I AM : The ultimate experience

I used to think that death was the greatest mystery of our existence. But I have learned that death can be explained easier than life. Death is mostly understood by the fact that it is the experience of transferring to another state of existence . Although what happens to our consciousness after death remains a huge mystery , the experience of death itself is as far as we can possibly go in our empirical and tangible world.  We can all understand that death is the end of our current existence as we know it.  Our bodies decompose and our minds , if they actually exist, enter the unknown.  We cannot begin to understand the unknown.
But what remains a huge mystery to me is not the end of existence , but existence itself.   The mere state of being aware.  And not only aware, but aware of ourselves.  Aware of the “I.”  The “self.”  How can we know what or who we really are?  How can each of us differentiate from other “I’s” or “selves.”? How can we even use the phrase “I am?
Religious scholars and teachers interpret the bible’s use of the phrase “I am” by referring it to God, or higher power.  It is used mostly to describe the eternal and “present” God.  It was written in the book of Exodus that when Moses asked God whom should he say sent him to liberate the Israelites from Egypt, God told him to tell Pharaoh that “I am” sent him (Exodus 3).  In the Gospel of John , Jesus also referred to himself as the “I am”.  Because of these references , scholars decided to associate the “I am” with the divine being or God . It is also agreed by most religions that God is omnipresent. He is everywhere. He is the eternal present.

In Buddhism , being in the present moment, or mindfulness, is one of its teachings to help avoid suffering.  To be aware of the present moment.  The here and now.  Is experiencing the here and now the same as experiencing God?  The “I am.” ?

Was God trying to teach Moses that He is the Eternal Present (“I am that I am”)?  Was Jesus teaching us that the resurrection (a new life) is in the eternal present, as opposed to in the future (“‘I am’ the resurrection”)?

But what exactly is the “I” or the “self.” Could it simply mean the “eternal presence” that we all ignore by focusing on the past and the future?
The present moment, or the here and now, is all we really have.   Everything else is a fabrication of our minds.
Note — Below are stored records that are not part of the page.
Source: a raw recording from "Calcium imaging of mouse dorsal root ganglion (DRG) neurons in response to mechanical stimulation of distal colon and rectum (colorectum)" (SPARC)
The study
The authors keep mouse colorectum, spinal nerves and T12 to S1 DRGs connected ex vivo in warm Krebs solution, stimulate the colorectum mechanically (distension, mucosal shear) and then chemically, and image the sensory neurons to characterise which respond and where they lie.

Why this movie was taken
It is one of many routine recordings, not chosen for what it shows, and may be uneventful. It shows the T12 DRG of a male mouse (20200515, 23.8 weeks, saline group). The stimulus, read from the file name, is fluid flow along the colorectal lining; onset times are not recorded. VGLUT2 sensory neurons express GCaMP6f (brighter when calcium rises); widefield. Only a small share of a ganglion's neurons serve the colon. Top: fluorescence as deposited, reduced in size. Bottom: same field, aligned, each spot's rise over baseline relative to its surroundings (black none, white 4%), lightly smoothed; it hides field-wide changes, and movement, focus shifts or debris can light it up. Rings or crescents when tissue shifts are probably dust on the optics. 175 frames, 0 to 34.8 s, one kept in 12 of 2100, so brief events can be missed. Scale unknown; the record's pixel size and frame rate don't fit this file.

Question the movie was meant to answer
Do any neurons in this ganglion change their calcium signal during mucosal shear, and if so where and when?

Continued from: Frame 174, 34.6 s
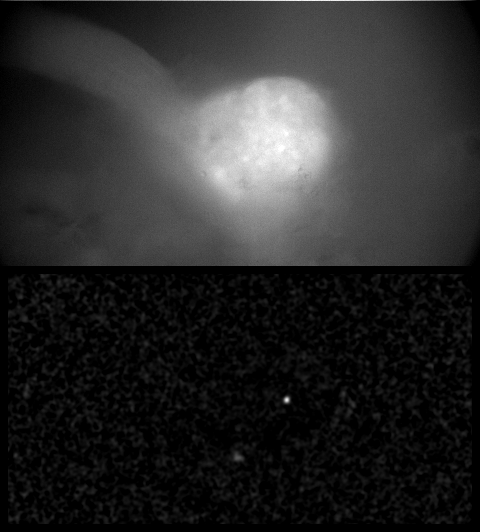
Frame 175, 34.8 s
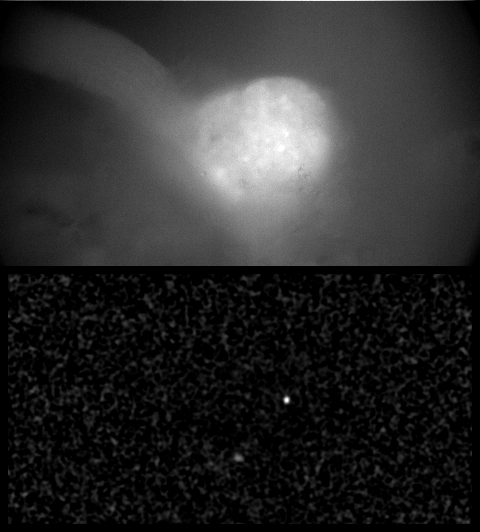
The recording ends with the fourth neuron still holding its calcium high and the sixth, at the edge, only partly cleared. Over these last 0.2 s the fourth soma stays compact, in place and at least as bright, so spikes have probably continued to arrive recently, and its burst is cut off before any decay can be seen. The edge neuron's signal, about half its peak, does not fade further, so a few late spikes or slow clearance could be sustaining it. The coarser grain across the whole field, tissue and surroundings alike, is noise and not new firing.

Across the movie, then, six somata in this T12 ganglion change their calcium, in staggered bursts lasting from about one second to more than ten, while the rest show no clear local rise. Activity was already present in the first frame, it went on after the strong tissue movement of about 5.8 to 28 s had ended, and no common onset appears. Sparse colonic drive and spontaneous firing both remain possible; shear is unproven as the cause.

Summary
Sensory neurons in this T12 ganglion send one axon branch to peripheral tissue and another to the spinal cord. When spikes invade a soma, calcium enters and GCaMP6f brightens, then dims as pumps and exchangers clear the load. Most neurons showed no local rise, while six fired in staggered episodes, each raising its fluorescence by about 2 to 5%.

The first, in the middle, fired from the start to about 4.6 s as separate jumps, and again from 25.2 to about 27.2 s. The second, toward the smooth outer border, was faintly raised from 4.6 s and clearly active from 7.4 to about 14.4 s. The third, nearer the trunk, was raised from about 9.6 to 21 s and weakly near 27 to 29 s. The fourth, on the side away from the trunk, fired at 14.6 to 18.8, 22 to 23 and 28.4 to 31.6 s, and was rising at the end. The fifth, near the outer border, fired at 18.6 to 21 s. The sixth, at the edge beside the dim tissue below, was active from 29.8 s. A broad central patch after about 21 s does not behave like a soma.

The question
Partly answered. Yes: six soma-sized sites change their calcium, at the places and times above. The signals are compact, keep their places and do not follow the back-and-forth of the tissue, so neuronal calcium is the best reading.

Whether shear caused them is not shown, but the tissue offers a clue to timing. The nerve trunk swings strongly, and the haze around the ganglion flickers, only from about 5.8 to 28 s. A shear recording of another animal's L1 ganglion has a similar bracket, about 7 to 27 s, whereas the distension recording of this ganglion shows only isolated jerks. Flow or its pump is the likely cause, though this is inferred. If so, one cell fired before flow, six clear bursts began during its 22 s and three in the 7 s after it. The second cell's clear rise, 1.5 s after onset, is the best candidate response, but its faint rise came first. The display could also hide a ganglion-wide response, and frame sampling could miss brief ones.

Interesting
1. Firing was no denser during the probable flow than after it, and the distension recording of this same ganglion shows equally staggered, long bursts, one of them in exactly the first neuron's soma. Much of this activity may therefore be ongoing and not shear-specific. In mice, few neurons in T10 to T12 ganglia were traced from the distal colon (PMC11263295), so some cells may serve other organs. Confidence is moderate. Recording with flow off and on at logged times, with colon neurons retrogradely labelled and the nerve then blocked, would separate these.

2. Calcium dynamics differ between cells. The first neuron's opening episode is a sawtooth of separate jumps, whereas the second and third stay raised for 7 to 11 s, well beyond GCaMP6f's usual decay. In a related preparation single spikes were resolved up to about 4 Hz, while faster firing gave a raised level (PMC6513768), so the contrast may reflect low against higher firing rates; slow clearance or release from stores is possible. Confidence is moderate, since the time scale is uncertain. Full-rate frames, electrical recording and store depletion could test this.

3. Activity passed among separate cells without a common onset, unlike the clustered firing of adjacent neurons in nerve-injured ganglia, which blood-vessel movement can trigger through Piezo2 (PMC12140901). Here the trunk tugged on the ganglion for 22 s without recruiting a cluster. Independent endings active at different moments would fit, as would chance. Confidence is low with so few events. Longer recordings tested against shuffled timing, with colonic movement filmed, would help.

We fool ourselves with the notion of reliving the past (remembering stories of past heroes and events) and anticipating the future ( maintaining hope and having goals ).  These mind created phenomena is what keeps us living an illusion, which then can turn into depression, anxiety, regrets, and fear.  We create our own heaven and hell in our own personal minds.  All of this while missing the here and now.
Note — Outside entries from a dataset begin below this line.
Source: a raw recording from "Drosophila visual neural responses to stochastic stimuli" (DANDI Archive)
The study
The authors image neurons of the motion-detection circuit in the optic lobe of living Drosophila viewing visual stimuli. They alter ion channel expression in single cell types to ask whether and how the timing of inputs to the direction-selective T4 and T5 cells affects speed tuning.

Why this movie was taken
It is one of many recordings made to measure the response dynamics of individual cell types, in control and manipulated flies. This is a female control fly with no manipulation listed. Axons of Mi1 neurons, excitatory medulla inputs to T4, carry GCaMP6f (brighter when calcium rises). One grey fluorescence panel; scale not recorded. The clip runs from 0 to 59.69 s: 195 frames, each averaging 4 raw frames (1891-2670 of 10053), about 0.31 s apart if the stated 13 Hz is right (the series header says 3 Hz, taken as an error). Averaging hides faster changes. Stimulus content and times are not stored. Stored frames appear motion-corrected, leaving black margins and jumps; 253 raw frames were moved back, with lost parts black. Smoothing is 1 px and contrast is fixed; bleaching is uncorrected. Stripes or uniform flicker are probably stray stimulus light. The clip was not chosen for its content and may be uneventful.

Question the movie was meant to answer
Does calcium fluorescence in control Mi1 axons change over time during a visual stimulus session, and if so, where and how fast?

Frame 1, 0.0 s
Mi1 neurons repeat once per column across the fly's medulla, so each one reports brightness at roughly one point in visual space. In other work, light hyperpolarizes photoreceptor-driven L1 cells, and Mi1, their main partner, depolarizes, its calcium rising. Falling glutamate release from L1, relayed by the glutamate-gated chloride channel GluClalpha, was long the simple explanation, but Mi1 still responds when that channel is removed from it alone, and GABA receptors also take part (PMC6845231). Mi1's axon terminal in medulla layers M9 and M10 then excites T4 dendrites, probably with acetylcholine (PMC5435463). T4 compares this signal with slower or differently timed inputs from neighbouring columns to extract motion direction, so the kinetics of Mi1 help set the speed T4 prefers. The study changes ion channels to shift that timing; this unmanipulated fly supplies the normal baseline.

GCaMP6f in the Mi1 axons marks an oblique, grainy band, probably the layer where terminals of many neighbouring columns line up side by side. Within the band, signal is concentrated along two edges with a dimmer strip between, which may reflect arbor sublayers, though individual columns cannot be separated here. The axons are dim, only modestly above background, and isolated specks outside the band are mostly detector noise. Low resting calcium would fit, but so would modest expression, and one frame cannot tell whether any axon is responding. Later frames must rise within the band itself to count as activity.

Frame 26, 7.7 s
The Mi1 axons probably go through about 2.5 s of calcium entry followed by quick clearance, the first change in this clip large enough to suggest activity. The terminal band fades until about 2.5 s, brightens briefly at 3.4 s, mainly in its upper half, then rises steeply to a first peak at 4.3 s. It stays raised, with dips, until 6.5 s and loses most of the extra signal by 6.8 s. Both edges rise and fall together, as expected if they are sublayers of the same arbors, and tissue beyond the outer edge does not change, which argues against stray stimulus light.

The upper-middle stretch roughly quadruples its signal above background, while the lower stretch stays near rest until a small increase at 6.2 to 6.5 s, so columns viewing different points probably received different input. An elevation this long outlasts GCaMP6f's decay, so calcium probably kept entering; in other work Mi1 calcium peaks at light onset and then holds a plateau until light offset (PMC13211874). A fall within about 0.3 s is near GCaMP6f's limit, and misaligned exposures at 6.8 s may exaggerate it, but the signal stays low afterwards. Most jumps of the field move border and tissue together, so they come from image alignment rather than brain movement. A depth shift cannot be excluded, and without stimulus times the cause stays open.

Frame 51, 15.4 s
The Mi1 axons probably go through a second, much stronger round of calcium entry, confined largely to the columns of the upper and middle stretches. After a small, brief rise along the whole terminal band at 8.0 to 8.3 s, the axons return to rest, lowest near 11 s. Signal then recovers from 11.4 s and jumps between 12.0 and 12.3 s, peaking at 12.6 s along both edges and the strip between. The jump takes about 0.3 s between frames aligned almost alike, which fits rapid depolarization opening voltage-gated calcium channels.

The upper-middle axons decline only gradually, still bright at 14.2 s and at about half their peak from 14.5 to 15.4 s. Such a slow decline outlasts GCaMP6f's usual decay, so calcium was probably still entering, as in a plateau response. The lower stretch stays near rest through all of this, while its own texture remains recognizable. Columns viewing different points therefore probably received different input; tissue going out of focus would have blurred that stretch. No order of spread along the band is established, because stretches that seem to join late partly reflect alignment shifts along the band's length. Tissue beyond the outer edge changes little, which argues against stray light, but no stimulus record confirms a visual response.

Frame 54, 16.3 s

Is the “I” , the self, an illusion?  Are we truly individual beings?  Or are we connected as one big entity, while believing that we are separate beings?  And what about the phrase “I am?”  .

When I use the phrase “I am”, what can I use after it to accurately describe the self?  I am human?  I am a person?  I am a body?  What is being human, person, or body?  I am a parent.  I am a patriot.  I am a writer.  Which one of these are true?
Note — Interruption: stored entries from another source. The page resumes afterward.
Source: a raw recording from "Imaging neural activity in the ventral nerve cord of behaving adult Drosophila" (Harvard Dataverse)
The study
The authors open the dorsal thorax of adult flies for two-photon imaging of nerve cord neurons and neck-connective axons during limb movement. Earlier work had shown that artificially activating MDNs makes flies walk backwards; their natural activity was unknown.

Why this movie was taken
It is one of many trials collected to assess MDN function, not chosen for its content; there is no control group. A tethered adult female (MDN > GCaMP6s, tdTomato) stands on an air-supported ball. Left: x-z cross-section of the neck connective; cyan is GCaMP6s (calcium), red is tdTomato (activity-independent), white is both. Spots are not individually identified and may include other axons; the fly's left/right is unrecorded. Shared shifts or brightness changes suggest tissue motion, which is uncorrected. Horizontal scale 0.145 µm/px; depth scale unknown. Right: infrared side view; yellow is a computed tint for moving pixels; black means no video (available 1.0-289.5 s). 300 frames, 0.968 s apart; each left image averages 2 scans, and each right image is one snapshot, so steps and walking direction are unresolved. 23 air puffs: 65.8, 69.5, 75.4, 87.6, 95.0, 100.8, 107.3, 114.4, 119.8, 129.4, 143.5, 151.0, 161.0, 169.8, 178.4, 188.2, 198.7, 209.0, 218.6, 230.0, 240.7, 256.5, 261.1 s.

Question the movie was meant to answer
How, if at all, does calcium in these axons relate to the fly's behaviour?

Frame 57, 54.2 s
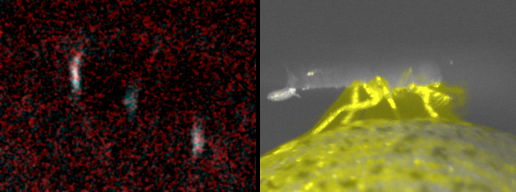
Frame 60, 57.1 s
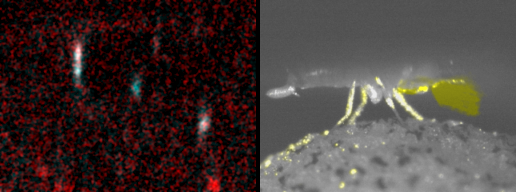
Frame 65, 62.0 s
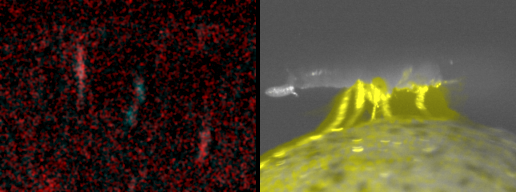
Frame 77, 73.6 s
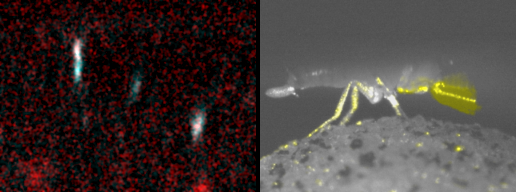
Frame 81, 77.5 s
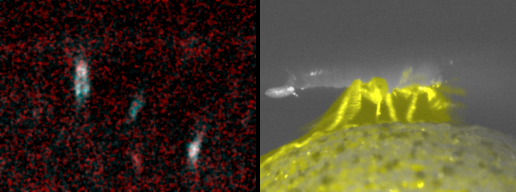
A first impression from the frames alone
Two kinds of standing: MDN axons active in full pauses, quiet when the fly stands with a limb sweeping. Seen: at 49.4 s the ball is nearly still, the visible legs (including the one at the front-leg end) look planted, and both outer axons are strongly GCaMP6s-dominated. At 130.7 s the ball has slowed, several legs look planted and both axons are bright. At 57.1, 253.7 and 255.6 s the ball is also still, but a limb at one end sweeps free of the ball, and the axons are mixed or tdTomato-weighted. The notes found the link with stopping inconsistent; splitting pauses by whether a limb sweeps may resolve this. Inference: a halt command may recruit MDNs, while grooming-like standing does not and may even exclude it. Against this, at 73.6 s a limb sweeps while calcium is raised (possibly decay from the 69.5 s puff), and at 112.3 s the fly pauses with quiet axons. There are few pauses, and 130.7 s follows a puff.

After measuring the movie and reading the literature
Planted legs alone do not predict nerve calcium
In one fly, a single still moment with all visible legs down had high calcium in presumed backward-walking nerve fibres while two of three pauses with a sweeping front leg had low calcium by their end, but in a second fly 8 of 18 motionless, legs-down pauses were below the trial's median calcium, so keeping the legs down does not by itself mean these fibres are active.

The decisive comparison cannot be made in this movie: it holds one motionless, legs-planted frame and three pauses with a sweeping limb.

Moonwalker descending neurons make flies walk backwards when activated. The first reader proposed that they are active in full halts and quiet when the fly stands with a limb sweeping. Most of the named frames are described correctly. At 49.4 s the ball is still, visible legs are planted, and both outer profiles have a high GCaMP/tdTomato ratio; at 59-60 s and 253.7-255.6 s the ball is still, a limb sweeps and the ratio is low. The second supporting example, 130.7 s, is not a standstill and follows a puff by 1.3 s.

Timing accounts for much of the contrast. Calcium rises within a frame or two and falls over several seconds. The 49.4 s frame is on a rise that began while the fly moved; the 57-60 s pause is on a fall; the 73.6 s sweep, soon after a puff, has raised calcium. Against moving frames at the same time since the last peak, 0 of 9 sweep frames are unusually low, though reference sets are small. On the other side, the planted frame exceeds all its matched frames, and front-leg motion correlates weakly with lower calcium in slow frames (r=-0.33, n=19).

Three movies of another fly test the planted half. Eighteen strictly still bouts range from the 9th to the 97th percentile of their trials, and 8 of 18 are below the median; the clearly quiet ones come from two of the three movies. Planting the legs therefore does not imply activity in that fly. The sweeping half is barely tested: this fly shows no sustained sweep, only three frames of strong front-leg motion as it stops (percentiles 0.95, 0.61, 0.95), and one movie has a weak correlation in the first reader's favour (rho=-0.21, p=0.03).

One side result may merit follow-up. In that fly, still frames have higher ratios than moving ones in 3 of 3 movies, and one standstill holds a flat plateau for about 25 s. Clipping alone does not produce the 1320 effect, since unclipped pixels show it, but tdTomato and some neighbouring spots change too, so part may be optical. The cause is untested: suppression of forward walking, pushing on the ball and other states are all open, and axon identity is unconfirmed.

The nearest paper, the source itself, ties MDN activity to brief backward walking and does not split standing in the passages read. Another opened study finds halts with grooming or ball pushing recruiting different neurons. The proposed split is not supported here.

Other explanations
1) The first reader's hypothesis (halt command recruits MDNs; grooming-like standing excludes them), about 0.08. For: f52 against the ends of the f60-63 and f263-265 bouts, and the weak correlations above. Against: 8 of 18 planted bouts below median in fly1; f77 is high while sweeping. The weaker form, 'sweeping standing tends to be quiet', is not excluded because fly1 has no sustained sweep.
2) The rise at f52 accompanies brief backward steps or attempts, the source paper's result; about 0.4 as cause of that rise (can coexist with the best explanation). Untestable: direction is not resolved.
3) Effort against the ball separates active from quiet standing, about 0.2. Ball-edge height showed no consistent relation (rho -0.40 to +0.32), but the measure is coarse.
4) Artefact. Tissue motion or focus, averaging of 2 scans, clipping or gamma: about 0.05 for the contrast within this movie, about 0.1 for the fly1 standing result. Against: quiet standing images are sharp and red; in 1320 the unclipped flank of the left axon has GCaMP 0.31 still against 0.09 moving with tdTomato 0.17 against 0.15. For: outer tdTomato is itself higher in active standing, and control spots are not perfectly steady.
5) The split holds only in fly3: untestable, about 0.05.

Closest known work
Nearest: PMC6197219 (opened), same archive. Same: putative MDN axons imaged in tethered flies, activity tied to brief backward walking. Different: no comparison of kinds of standing. What is left as new is only the side finding on sustained calcium in motionless standing (novel_case).
PMC11446846 (opened in passages): BRK neurons are recruited in only some halts, those with grooming or ball pushing; same idea of two kinds of halt, other neurons, opposite sign for grooming.
PMC8298091 (opened): adult Pair1, an MDN target, arrests forward walking but spares grooming-like small movements; activation, no MDN recording in the passages read.
PMC6097840 (opened): larval MDN promotes backward and stops forward crawling via Pair1.
PMC9605690 (opened): few descending neurons encode resting; MDN not separately reported in passages read.
PMC13001486 (opened): with Inx8 knocked down, MDN activation makes flies pause; artificial activation.
PMC7710706 (opened): MDN targets for backward stepping.

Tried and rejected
- Left-axon ratio in 1305: red too dim and noisy. My first bout table included it and gave extremes of +1.41 and -2.68; with the right pair alone the same bouts are 1.02 and -1.07, and 1305 has no clearly quiet planted bout. The a check values are withdrawn.
- First draft counted 1320 f206-208 as planted; a foreleg moves in it, so it is dropped. f247-251 and 1330 f50-56 are kept only for their strictly still frames.
- First draft said neighbouring spots do not change; a check shows some do, and this is corrected.
- Ball-edge height as a sign of pushing: inconsistent.
- Middle profile ratio in the main movie: red too dim.
- Walking direction: one snapshot per 0.97 s.

None of the above.   Since they are all fabrications of the mind.  They are all identities that I use to attempt to create the nature of the self.  And while I write this post in this blog, I still keep using the word “I” as if it means something.  Or someone.  What is it?

Furthermore, saying ” We are ” or “They are ” can be questionable.  Not everybody will agree with whatever characteristic you give to a group of individuals.  But when it comes to identifying with the “I”, how can you question your individual present?

In its purest form , I am is simply I am . Nothing else… No other addition can make it more true . It is simply identifying myself with the present moment.  With the eternal present.

I am is the ultimate mystery.
The ultimate experience .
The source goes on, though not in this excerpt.